Из-за заносов на дорогах машины с топливом застряли в пути. Эта была плохая новость. В тот день вертолеты МЧС так и не взлетели, а большая часть экипажей провела светлое время суток за игрой в домино. На длинном столе, за которым сидели пилоты, штурманы и механики, стояло множество кружек с чаем, были разложены бутерброды и расставлены банки с тушенкой. Целый день игроки стучали костяшками, громко шутили, смеялись и курили так, что все пепельницы были заполнены до краев. Сизый дым клубился по комнате, и, когда в комнату вбежал штурман Гриша, его первыми словами были:
— Ого, здесь хоть топор вешай… — и сразу без перехода. — Петрович, самолет нашли!

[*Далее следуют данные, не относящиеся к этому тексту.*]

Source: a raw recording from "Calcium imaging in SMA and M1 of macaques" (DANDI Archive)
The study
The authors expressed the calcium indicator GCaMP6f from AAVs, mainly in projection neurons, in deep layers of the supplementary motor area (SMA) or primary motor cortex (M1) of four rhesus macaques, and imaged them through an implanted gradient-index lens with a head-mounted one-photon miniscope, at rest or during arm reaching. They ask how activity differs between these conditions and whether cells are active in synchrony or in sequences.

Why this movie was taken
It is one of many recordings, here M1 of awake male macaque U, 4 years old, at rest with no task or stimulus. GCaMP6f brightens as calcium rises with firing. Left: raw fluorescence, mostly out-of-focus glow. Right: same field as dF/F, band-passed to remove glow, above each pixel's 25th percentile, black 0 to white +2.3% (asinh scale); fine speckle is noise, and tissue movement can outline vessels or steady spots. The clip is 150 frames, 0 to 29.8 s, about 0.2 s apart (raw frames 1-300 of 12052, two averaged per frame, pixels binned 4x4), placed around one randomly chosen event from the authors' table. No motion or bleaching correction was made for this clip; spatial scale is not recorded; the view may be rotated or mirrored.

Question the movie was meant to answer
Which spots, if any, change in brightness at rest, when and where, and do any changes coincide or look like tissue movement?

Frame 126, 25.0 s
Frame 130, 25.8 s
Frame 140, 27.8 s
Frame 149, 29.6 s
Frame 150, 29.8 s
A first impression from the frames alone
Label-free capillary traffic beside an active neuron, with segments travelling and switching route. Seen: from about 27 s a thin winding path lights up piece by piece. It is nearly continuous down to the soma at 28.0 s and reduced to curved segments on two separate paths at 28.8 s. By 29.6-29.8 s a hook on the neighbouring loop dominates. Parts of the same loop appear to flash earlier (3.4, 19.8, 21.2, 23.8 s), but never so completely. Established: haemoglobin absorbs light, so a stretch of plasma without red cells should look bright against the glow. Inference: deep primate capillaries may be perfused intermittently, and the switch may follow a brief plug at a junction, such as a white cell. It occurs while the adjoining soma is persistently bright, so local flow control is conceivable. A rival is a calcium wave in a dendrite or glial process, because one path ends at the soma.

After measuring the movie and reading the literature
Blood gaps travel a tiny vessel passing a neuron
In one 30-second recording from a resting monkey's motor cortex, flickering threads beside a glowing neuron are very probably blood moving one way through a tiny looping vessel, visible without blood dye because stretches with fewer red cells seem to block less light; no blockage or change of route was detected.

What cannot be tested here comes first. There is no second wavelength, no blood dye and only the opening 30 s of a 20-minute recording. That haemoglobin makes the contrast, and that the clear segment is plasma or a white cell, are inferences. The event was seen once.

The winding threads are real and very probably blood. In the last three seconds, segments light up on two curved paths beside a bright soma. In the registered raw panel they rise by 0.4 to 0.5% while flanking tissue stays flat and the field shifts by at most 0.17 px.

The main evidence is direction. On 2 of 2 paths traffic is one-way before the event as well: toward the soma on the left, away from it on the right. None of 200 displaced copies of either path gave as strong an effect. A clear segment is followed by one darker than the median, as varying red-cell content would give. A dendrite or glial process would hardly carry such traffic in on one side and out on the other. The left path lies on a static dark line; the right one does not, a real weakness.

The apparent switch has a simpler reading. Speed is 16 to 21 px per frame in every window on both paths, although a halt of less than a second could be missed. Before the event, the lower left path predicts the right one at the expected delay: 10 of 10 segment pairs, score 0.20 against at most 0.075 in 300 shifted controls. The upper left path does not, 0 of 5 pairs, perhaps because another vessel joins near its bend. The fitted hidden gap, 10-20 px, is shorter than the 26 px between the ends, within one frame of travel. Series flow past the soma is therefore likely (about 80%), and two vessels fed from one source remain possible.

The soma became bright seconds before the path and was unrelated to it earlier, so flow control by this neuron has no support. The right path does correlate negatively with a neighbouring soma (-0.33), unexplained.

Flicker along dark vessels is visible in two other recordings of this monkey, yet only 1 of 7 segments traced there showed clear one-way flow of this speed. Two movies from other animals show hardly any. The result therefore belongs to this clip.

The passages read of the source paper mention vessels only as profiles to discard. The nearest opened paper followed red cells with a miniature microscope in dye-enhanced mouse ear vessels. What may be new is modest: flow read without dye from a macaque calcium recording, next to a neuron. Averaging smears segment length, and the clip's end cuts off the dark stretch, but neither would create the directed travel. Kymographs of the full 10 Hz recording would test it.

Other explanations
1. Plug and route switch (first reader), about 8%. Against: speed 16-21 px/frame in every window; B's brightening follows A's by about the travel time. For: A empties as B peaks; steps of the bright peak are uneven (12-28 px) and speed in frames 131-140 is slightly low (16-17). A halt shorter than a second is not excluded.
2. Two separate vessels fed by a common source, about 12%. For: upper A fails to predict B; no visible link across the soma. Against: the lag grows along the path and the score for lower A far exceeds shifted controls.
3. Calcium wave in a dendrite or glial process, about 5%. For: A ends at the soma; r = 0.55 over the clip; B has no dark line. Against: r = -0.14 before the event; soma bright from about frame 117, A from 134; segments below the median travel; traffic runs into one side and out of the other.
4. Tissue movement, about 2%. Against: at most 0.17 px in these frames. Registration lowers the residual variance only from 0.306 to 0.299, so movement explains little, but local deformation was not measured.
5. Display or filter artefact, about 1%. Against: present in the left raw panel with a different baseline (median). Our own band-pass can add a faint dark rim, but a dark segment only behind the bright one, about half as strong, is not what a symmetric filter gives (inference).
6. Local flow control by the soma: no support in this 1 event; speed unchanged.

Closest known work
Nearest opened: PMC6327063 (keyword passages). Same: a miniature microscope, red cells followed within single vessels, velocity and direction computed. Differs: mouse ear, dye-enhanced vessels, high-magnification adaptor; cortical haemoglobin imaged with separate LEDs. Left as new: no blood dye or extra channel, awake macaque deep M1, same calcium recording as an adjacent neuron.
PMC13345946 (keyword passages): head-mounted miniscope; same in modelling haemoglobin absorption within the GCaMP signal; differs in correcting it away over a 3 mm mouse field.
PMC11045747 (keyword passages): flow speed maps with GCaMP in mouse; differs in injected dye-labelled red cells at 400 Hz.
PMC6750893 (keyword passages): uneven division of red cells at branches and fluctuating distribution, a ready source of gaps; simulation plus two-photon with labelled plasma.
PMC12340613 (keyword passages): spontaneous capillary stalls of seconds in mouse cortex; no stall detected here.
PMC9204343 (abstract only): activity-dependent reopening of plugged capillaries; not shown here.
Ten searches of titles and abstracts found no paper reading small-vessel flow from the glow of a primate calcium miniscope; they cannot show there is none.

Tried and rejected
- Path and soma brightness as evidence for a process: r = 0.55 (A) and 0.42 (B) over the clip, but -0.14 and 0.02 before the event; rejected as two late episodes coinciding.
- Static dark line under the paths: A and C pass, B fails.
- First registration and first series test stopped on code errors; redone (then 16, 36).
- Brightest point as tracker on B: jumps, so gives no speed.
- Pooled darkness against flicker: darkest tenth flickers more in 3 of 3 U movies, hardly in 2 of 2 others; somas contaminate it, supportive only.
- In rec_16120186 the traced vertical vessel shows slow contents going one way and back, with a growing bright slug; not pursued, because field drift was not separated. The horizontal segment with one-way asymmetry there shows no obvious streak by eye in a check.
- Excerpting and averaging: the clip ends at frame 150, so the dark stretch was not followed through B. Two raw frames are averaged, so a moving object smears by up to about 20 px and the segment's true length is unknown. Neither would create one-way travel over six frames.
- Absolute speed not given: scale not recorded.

В комнате сразу стало тихо.
— И ты представляешь, Петрович, — продолжал Гриша в полной тишине, — неподалеку от того места, где я, кажется, видел тот самый отблеск!.. Я же говорил: не померещилось мне…
— Карта у тебя с собой? — спросил командир 316-й.
Штурман удовлетворительно кивнул и стал вытаскивать сложенную вчетверо трехверстку из меховых унт.
— Здесь, — сказал штурман. — Около этой речки. Ну-ка, ну-ка, как она у нас называется, ага… Анда.